**Task to complete**. Read the records beneath this task and copy every line that contains the string "lacking".
*** Opening of Given entries ***
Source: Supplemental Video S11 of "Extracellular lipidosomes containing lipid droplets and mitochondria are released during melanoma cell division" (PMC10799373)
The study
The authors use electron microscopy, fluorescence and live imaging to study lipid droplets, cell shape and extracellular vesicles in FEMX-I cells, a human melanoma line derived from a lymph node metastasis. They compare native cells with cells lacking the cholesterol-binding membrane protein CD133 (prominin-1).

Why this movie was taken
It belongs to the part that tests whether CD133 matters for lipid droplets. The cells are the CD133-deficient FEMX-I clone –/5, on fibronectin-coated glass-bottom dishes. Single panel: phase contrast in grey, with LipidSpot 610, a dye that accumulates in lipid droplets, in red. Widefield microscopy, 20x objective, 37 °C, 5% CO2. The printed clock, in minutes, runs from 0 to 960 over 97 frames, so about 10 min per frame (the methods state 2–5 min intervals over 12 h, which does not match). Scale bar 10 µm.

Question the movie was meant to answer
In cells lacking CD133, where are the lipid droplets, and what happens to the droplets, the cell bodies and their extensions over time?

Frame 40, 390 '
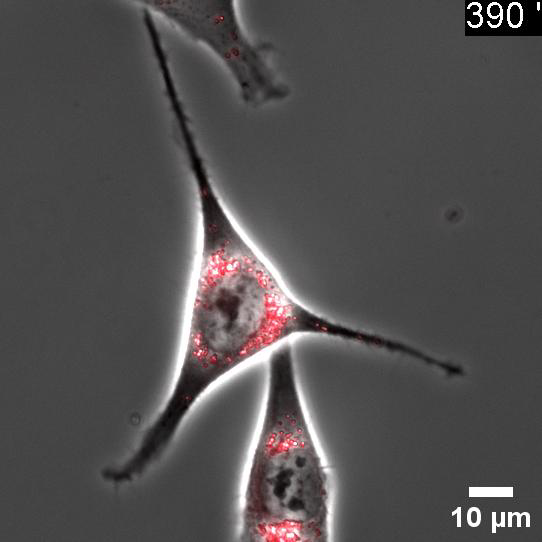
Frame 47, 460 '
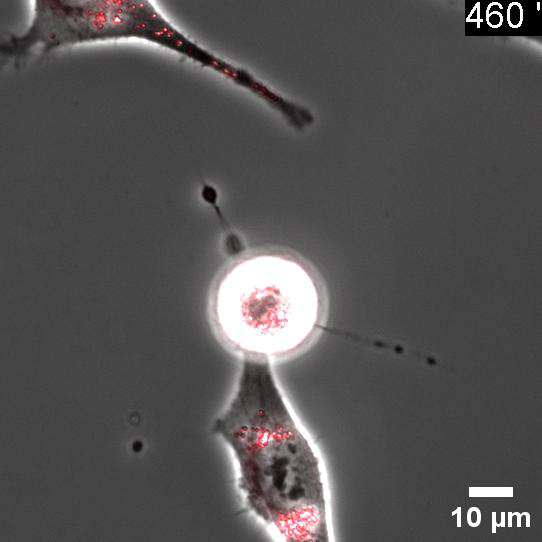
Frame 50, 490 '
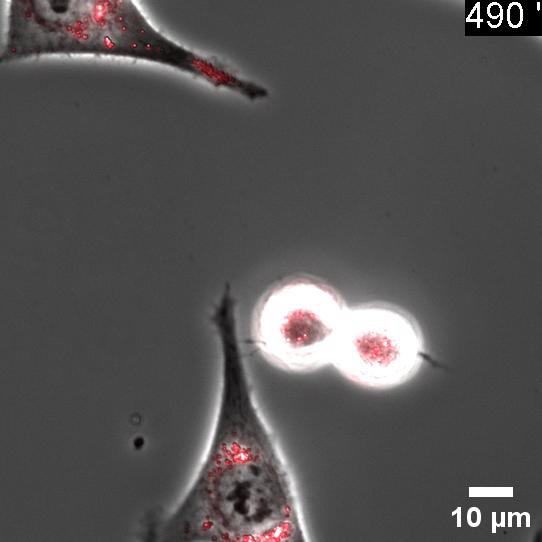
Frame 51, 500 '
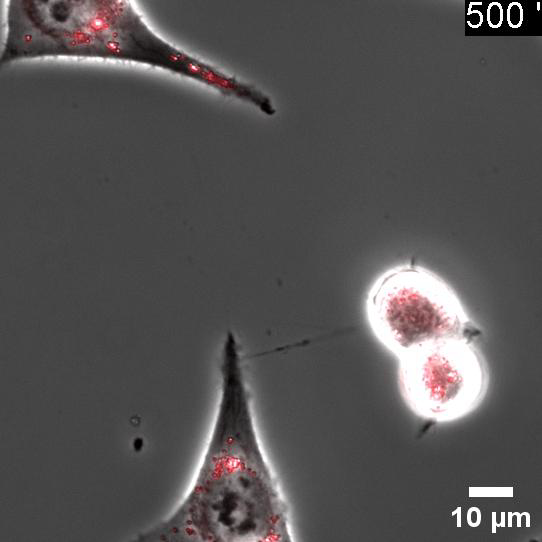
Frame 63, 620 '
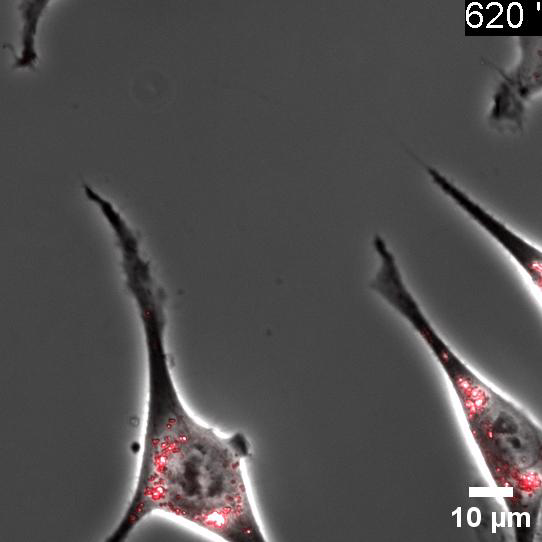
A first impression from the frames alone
A CD133-deficient cell makes a droplet-filled swelling on its retraction fibre at mitotic rounding. Seen: at 520 min droplets are strung along the process. At 540 the cell is round and its collapsed process carries a swelling with LipidSpot signal, which is gone by 550 with no labelled remnant in its place. Known: native cells shed droplet-loaded vesicles when extremities retract incompletely (PMC11776279). Inference: the machinery that makes such bulbs may survive without CD133, and cargo may depend only on whether droplets were in the process at rounding. Loss of CD133 could then lower droplet release indirectly through droplet position. The swelling may have been pulled back or have floated away.

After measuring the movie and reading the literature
Lipid-loaded swelling on one dividing CD133-deficient cell
In one dividing cell of a CD133-deficient melanoma clone, fat droplets lined up in a long arm were gathered into a swelling about 5 µm wide that was gone 10 minutes later, most likely pulled back into the cell, as the paper already shows for normal cells.

What is missing comes first. This is one event in one cell. Absorption of the swelling was not seen, CD133 was not imaged in this movie, the only other CD133-deficient movie contains no division, and no loaded vesicle was seen to be shed. Nothing here tests cause.

FEMX-I melanoma cells keep lipid droplets at the tips of long processes. At division these are withdrawn or, if withdrawal is incomplete, shed as droplet-filled vesicles. CD133-deficient cells are reported to keep droplets around the nucleus and to make droplet-poor vesicles.

The observation holds. From about 440 min one cell fills a process with droplets, nearly to the tip by 530 min. At 540 min it is round, with one swelling of about 5 x 4 µm on a thin fibre. The swelling is redder than any halo (95th percentile 57 against 8-9) and the fibre beyond it is unlabelled. At 550 min swelling and label are gone, the fibre runs unbroken through the site, and no free labelled body is in view. The cell then divides.

Absorption is the best reading, about 80%. The label's distal edge had moved about 21 µm cellward in one interval. Native swellings in S3 and S4 run down the fibre into the cell; the S4 one moves at about 1.9 µm/min, which would bring this one home in about 6 min. Against this, the S4 swelling lasts about 28 min and this one under 20, and red in the body falls rather than rises, although white clipping makes that unreadable. Loss into the medium remains possible.

Does cargo follow droplet position? In this movie 1 of 1 loaded process gave a loaded swelling, and 5 of 5 readable empty or near-empty ones gave unlabelled or barely labelled bulbs; a sixth was unreadable. One of the five held a droplet that was drawn in before the fibre beaded, so presence beforehand is not enough by itself. Three cells cannot establish a rule.

The nearest paper is the source itself. It reports resorption in native cells, droplets in many CD133-deficient vesicles, and the link to droplet relocation; its review calls CD133's role indirect. Figure 10D comes from this movie but ends before the event, and already shows droplets in this process without comment. The images of Figs S5 and S6 could not be opened. What is left as new is small: one live cell of the deficient clone that loaded a process and formed a native-looking mitotic swelling.

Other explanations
(a) Shed and floated off: about 17%. For: 10 min gap, debris drifts through the medium. Against: continuous fibre, no free labelled body; the vesicle shed in native S5 stays in place for about an hour to the end of the film.
(b) Halo, bleed-through or compression: <3%. Halo R-G 8-9 against 57; dark bulbs in this movie are not red.
(c) Residual or regained CD133 in this cell, explaining its droplet-rich process: perhaps 10%, compatible with the main explanation; cannot be tested without a stain.
(d) Bulb cargo independent of droplet position: disfavoured, not excluded. 1 of 1 loaded process gave a loaded swelling; 5 of 5 readable empty or near-empty processes gave unlabelled or barely labelled bulbs, but from only 3 cells. One of those five had a droplet that was withdrawn first, so droplet presence beforehand does not by itself fix the cargo.

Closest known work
PMC10799373 (source, opened): same line, same loaded swelling and resorption in native cells, and droplet-containing EVs from -/5. Left as new: one live -/5 cell that loads a process and forms such a swelling at rounding. PMC11776279 (same group's review, opened): incomplete retraction traps droplets, and prominin-1 acts "indirectly" through droplet relocation, which is essentially the reader's inference. Not opened, abstracts only: PMC11405016 (Prom1 and EV formation), PMC9106588 and PMC4910015 (adhesion loss and edge retraction in mitotic rounding); no droplets in these abstracts.

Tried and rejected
Halo or bleed-through as the red (rejected). Mass balance swelling to body: came out opposite to simple recovery, judged unreadable because of clipping. Free labelled body after frame 55: none, and the same search finds the swelling in frame 55. My first count of three control processes was incomplete; adding cell 1 right and the cell 3 lower processes gives five readable and one unreadable. My first resorption time for native swellings was not measured; it is replaced by the S4 track. Second -/5 movie: no division. Literature searches gave nothing closer than the source and its review.
*** Close of Given entries ***
**Solution for this task**.
The authors use electron microscopy, fluorescence and live imaging to study lipid droplets, cell shape and extracellular vesicles in FEMX-I cells, a human melanoma line derived from a lymph node metastasis. They compare native cells with cells lacking the cholesterol-binding membrane protein CD133 (prominin-1).
In cells lacking CD133, where are the lipid droplets, and what happens to the droplets, the cell bodies and their extensions over time?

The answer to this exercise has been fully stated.